Le juge rejette la tentative du représentant McIver d’abandonner l’affaire d’agression
Un juge a rejeté jeudi une requête visant à rejeter l’affaire pénale contre la représentante américaine LaMonica McIver, DN.J., accusée d’avoir agressé des agents fédéraux lors d’une visite dans un centre de détention pour immigrants du New Jersey plus tôt cette année.
Le juge de district américain Jamel Semper a écrit dans une décision de 41 pages que McIver n’avait pas réussi à démontrer que l’accusation était vindicative et que ses actions étaient « totalement déconnectées » de son rôle de surveillance en tant que membre du Congrès.
« La défenderesse n’a pas réussi à établir que son objectif principal en s’opposant physiquement à l’arrestation du maire était d’exercer une surveillance ou de recueillir des informations à des fins législatives. Aucun véritable objectif législatif n’a été avancé par la conduite présumée de la défenderesse », a écrit Semper.
Samper n’a pas pris de décision sur la motion de la députée visant à abandonner les accusations.
« Depuis le début, cette affaire visait à essayer de m’intimider, de m’empêcher d’exercer une surveillance et de m’empêcher de faire mon travail », a déclaré McIver dans un communiqué. « Cela ne fonctionnera pas. Je continuerai à me lever pour protéger les gens, et le rejet de mes requêtes par le tribunal n’y change rien.
« Je ne mène pas ce combat uniquement pour moi-même et je crains que cette décision ne fasse qu’enhardir l’administration », a-t-elle ajouté. « Cette affaire n’est pas terminée. Je m’engage à protéger ma communauté, notre peuple et notre pays. »
McIver a plaidé non coupable des accusations portées contre elle – trois chefs d’accusation d’agression, de résistance, d’entrave et d’interférence avec des fonctionnaires fédéraux. Elle a plaidé non coupable.

Elle a soutenu que les poursuites judiciaires faisaient partie d’une campagne de représailles menée par l’administration Trump.

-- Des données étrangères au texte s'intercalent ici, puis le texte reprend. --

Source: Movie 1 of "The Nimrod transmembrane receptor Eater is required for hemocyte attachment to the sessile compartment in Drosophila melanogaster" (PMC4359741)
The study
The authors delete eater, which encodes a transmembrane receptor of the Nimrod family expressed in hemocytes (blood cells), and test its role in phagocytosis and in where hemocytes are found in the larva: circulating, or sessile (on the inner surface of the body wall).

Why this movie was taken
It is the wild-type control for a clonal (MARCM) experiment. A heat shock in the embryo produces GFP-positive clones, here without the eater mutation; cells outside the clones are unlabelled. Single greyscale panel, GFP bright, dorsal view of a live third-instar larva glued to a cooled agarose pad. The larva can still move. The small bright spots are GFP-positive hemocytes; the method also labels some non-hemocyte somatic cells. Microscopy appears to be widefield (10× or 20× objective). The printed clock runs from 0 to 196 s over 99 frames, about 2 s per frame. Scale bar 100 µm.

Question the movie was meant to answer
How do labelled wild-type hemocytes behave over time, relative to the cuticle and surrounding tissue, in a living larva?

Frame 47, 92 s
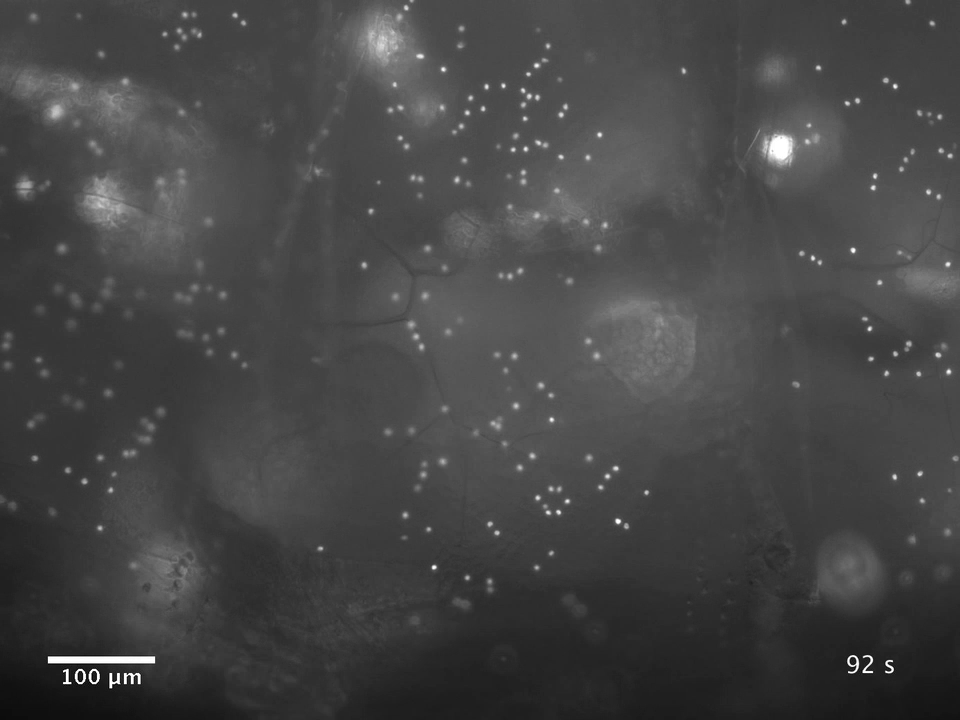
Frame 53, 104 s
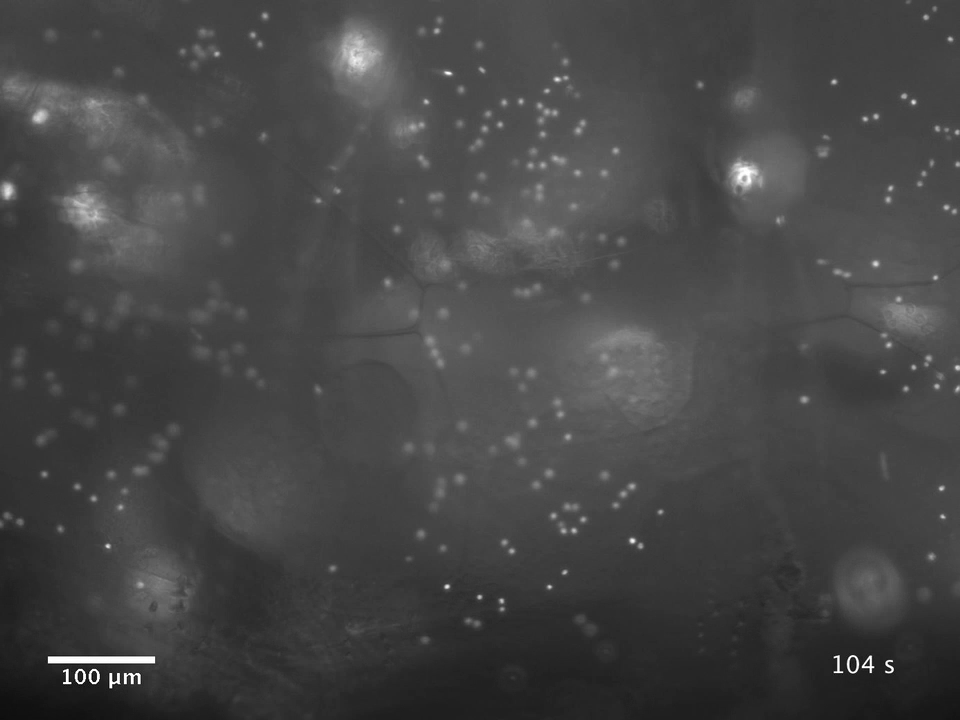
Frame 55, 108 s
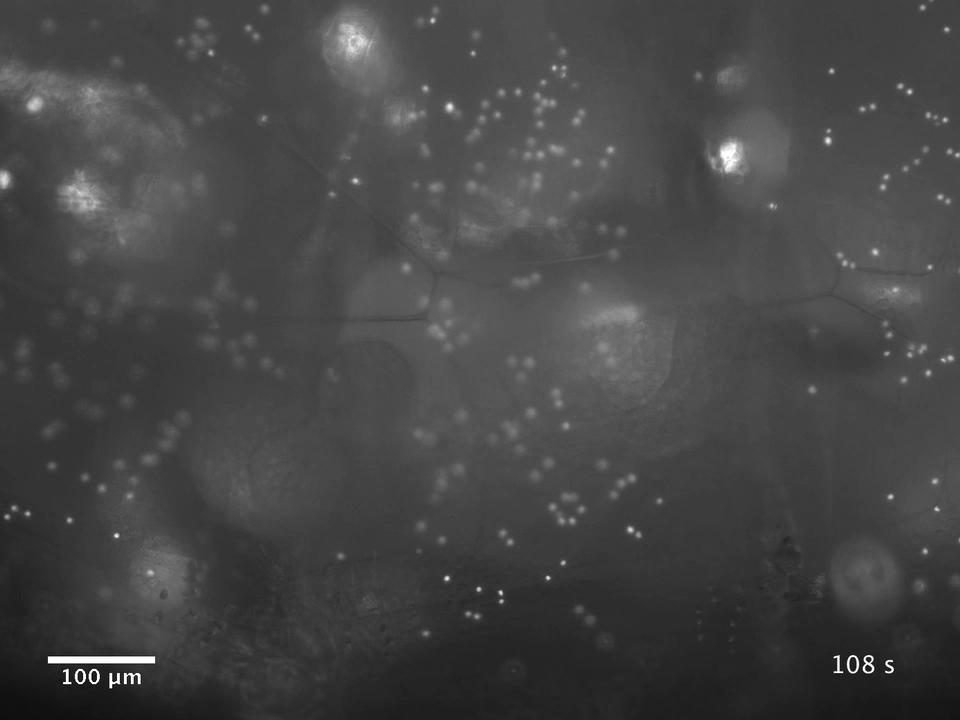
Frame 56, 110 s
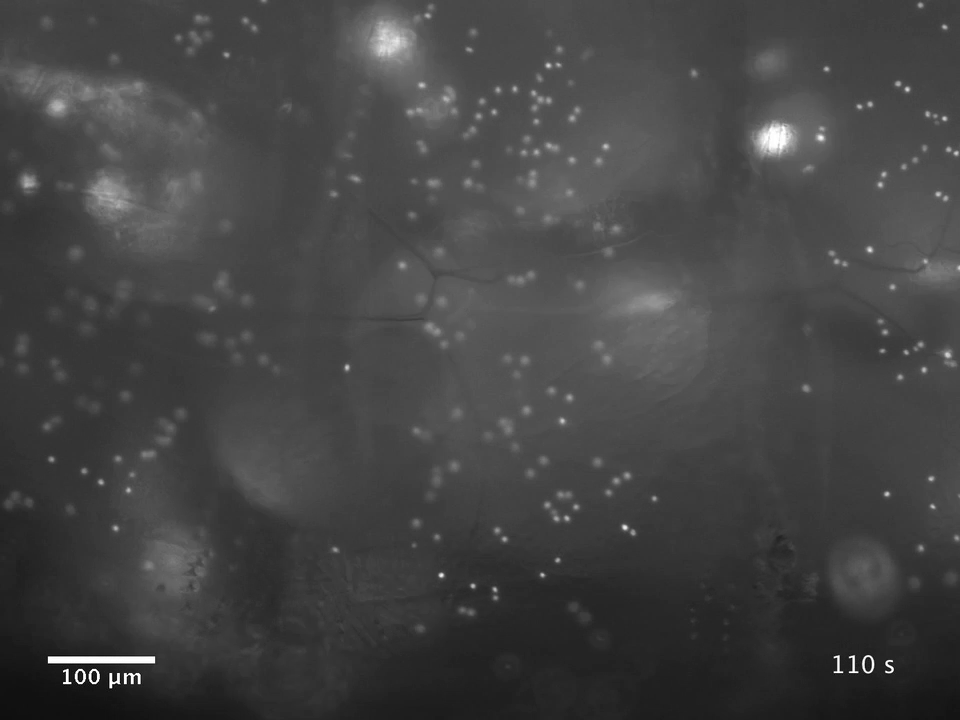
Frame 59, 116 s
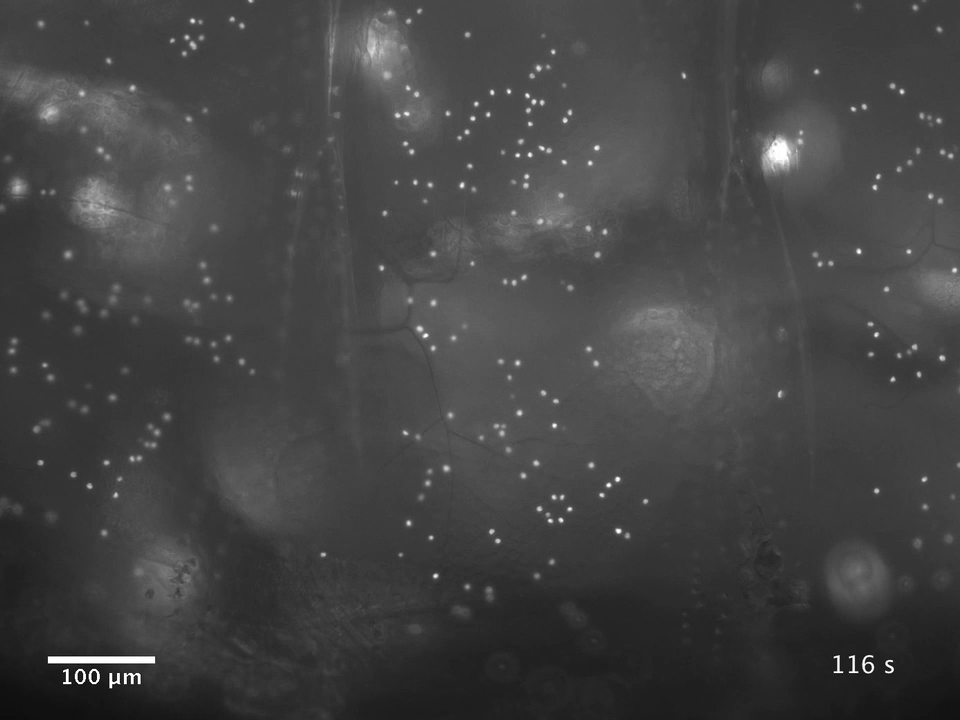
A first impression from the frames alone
A sessile hemocyte appears to let go, travel tens of micrometres, and be held again beside the same neighbours. Seen: two cells sit side by side to 86 s. A streak at 88 s leads to a round cell about 27 µm away that stays still to 98 s. It smears at 100 s, a round cell lies about 60 µm off at 102 s, and from 106 s a round cell is back beside the two old neighbours and keeps its distance to at least 138 s. Established from other work: sessile and circulating pools can exchange cells. Inference: stopping twice at stable positions, once near the starting site, suggests either a specific adhesive niche or an elastic tether that was never broken. A tether would mean this was stretching, not detachment. Identity across 2 s gaps is unproven.

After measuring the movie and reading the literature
A fly blood cell relocates and holds nearby
In one fly larva, one blood cell on the body wall comes loose, is apparently carried to and fro for about 18 seconds, and settles about 37 µm from where it began, where it then rides with the tissue for the remaining 90 seconds.

First, what is missing. This is one cell in one glued, cooled larva. Identity through its second flight cannot be proved at 2 s sampling, adhesion cannot be told from wedging, and flow was not measured. My attempt to count similar cells failed: of 17 automatic hits, three of the five I checked by eye were matching errors and two were ambiguous.

The event itself is real, but it is not a return. A labelled hemocyte sits 11 µm from a partner until 86 s. At 88 s a streak runs from its old place toward its next one while partner and neighbour stay still, so the cell itself moved. It pauses 24-30 µm from the partner until 98 s, streaks again, appears 77 µm away at 102 s, and is caught as a streak on the way back at 104 s. That streak lies 3-5 µm off the line joining the positions before and after it. From 106 s to the end at 196 s it stays 43-46 µm from the partner: four times the original gap, and 37 µm from where it began.

The two stops mean different things. In the eater1 movie, where the authors find most cells non-sessile, positions also hold when the larva is quiet (96-98% in two intervals) and are mostly lost across large contractions (20-25%, near the 11-13% chance rate). Standing still is therefore no sign of adhesion. At the first stop the cell slid and soon left. The final place passes a stronger test: tissue swept over 59 x 30 µm, yet the cell followed its neighbour with an SD of 1.2-1.6 µm, against 0.8 µm between two undisturbed neighbours, and changed focus with them. A free cell streaked past nearby in the same contraction.

The best reading is release, transport, a loose catch and a second landing that held. An unbroken elastic tether is unlikely because the cell never recoiled to its start; two other cells here do swing with contractions, so such motion can be recognised. A home niche is not supported, since it landed at a new place.

The source paper says only that the majority of wild-type cells remain stationary, and Fig. S1 leaves this area out. Exchange between patches and circulation is already stated from videos in PMC4357286, and re-adhesion within 30-45 min of imposed disturbance in PMC5537569. What remains is one example of both steps within 18 s, worth repeating at high speed with single-cell labels.

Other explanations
1. Different cell at the end (one leaves, another lands between 98 and 106 s): about 15%. The path argues against it but cannot exclude it. A release and a landing would still both occur.
2. Elastic tether never broken: about 4%. Two other cells here do swing: one, relative to a fixed cell, goes 1, 27, 17, 33, 21 µm in x over frames 44, 48, 52, 54, 58. Against for this cell: it never recoils to its start and stays 37 µm away for 90 s. Invisible threads cannot be ruled out with this label.
3. A specific home niche: about 3%. It lands neither at its start nor at its first stop.
4. Deeper cell crossing behind an unmoved one: under 2%. The original site is empty from frame 45 and the landed cell shares its neighbours' focus.
5. Wedging between epidermis and muscle rather than adhesion: a variant of the best explanation, perhaps 25% of it; untestable here.
6. Tissue stretch: rejected. A-B spacing stays about 27-30 px.

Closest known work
Nearest: PMC4357286 (Leitao and Sucena 2015; passages read). It says clusters are in dynamic relation with circulation (citing Babcock 2008, Welman 2010, Makhijani 2011) and that in their videos cells can be observed entering circulation from the patches and leaving circulation to become sessile. Same: release and landing seen live. Differs: larvae pressed still for 3 h; in the passages read no single cell is followed through both steps or a contraction.
PMC5537569 (passages read): resident hemocytes mobilised by mechanical disturbance re-adhere within 30-45 min. Differs: imposed disturbance, bulk counts.
PMC7541089 (passages read): Eater binds Multiplexin for anchoring; cites sessile cells entering and leaving circulation.
PMC4043501 (paralysed larvae) and PMC11664169 (ninjurins): no single-cell re-landing in the passages read.
PMC3215580 was not available.
Left as new: one cell seen going through both steps within 18 s, with the hold checked through a contraction.

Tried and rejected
- First candidate at (882,244): another cell, one that swings with contractions.
- Population count of re-landings: of 62 wild-type spots new between frames 44 and 60, 17 (27%) are matched at frame 95, against 13% chance and 68% for old spots; the target is among the 17. In eater1, 12-19% against 11-13%. Checking by eye speaks against the count: three of the listed spots, (864,107), (852,109) and (404,433), already stood at their places in frame 44, so they are matching errors; (206,280) lies in a crowded, defocused group and stays ambiguous, as does (474,265). So I confirm no second relocating cell and claim no rate.
- A single-cell landing test in eater1 by eye: cells scatter and streak through frames 78-86, too fast to follow.
- Brightness as proof of identity: too similar between cells.

« Il est clair que cette administration traite les actions de la députée McIver différemment de celles de ceux qui sont de son côté », a déclaré l’avocat de McIver, Paul Fishman, dans un communiqué.
McIver faisait partie de plusieurs élus, dont le maire de Newark, Ras Baraka, qui ont tenté de visiter le centre de détention de Delaney Hall, un établissement de 1 000 lits, à Newark le 9 mai.
Baraka a été arrêté par des agents fédéraux alors qu’il tentait d’y accéder. McIver faisait partie de plusieurs personnes qui se bousculaient dans la foule autour de Baraka au moment où cela s’est produit.
Les procureurs affirment que McIver a « frappé » son avant-bras sur un agent et a placé ses bras autour du maire pour tenter d’empêcher son arrestation.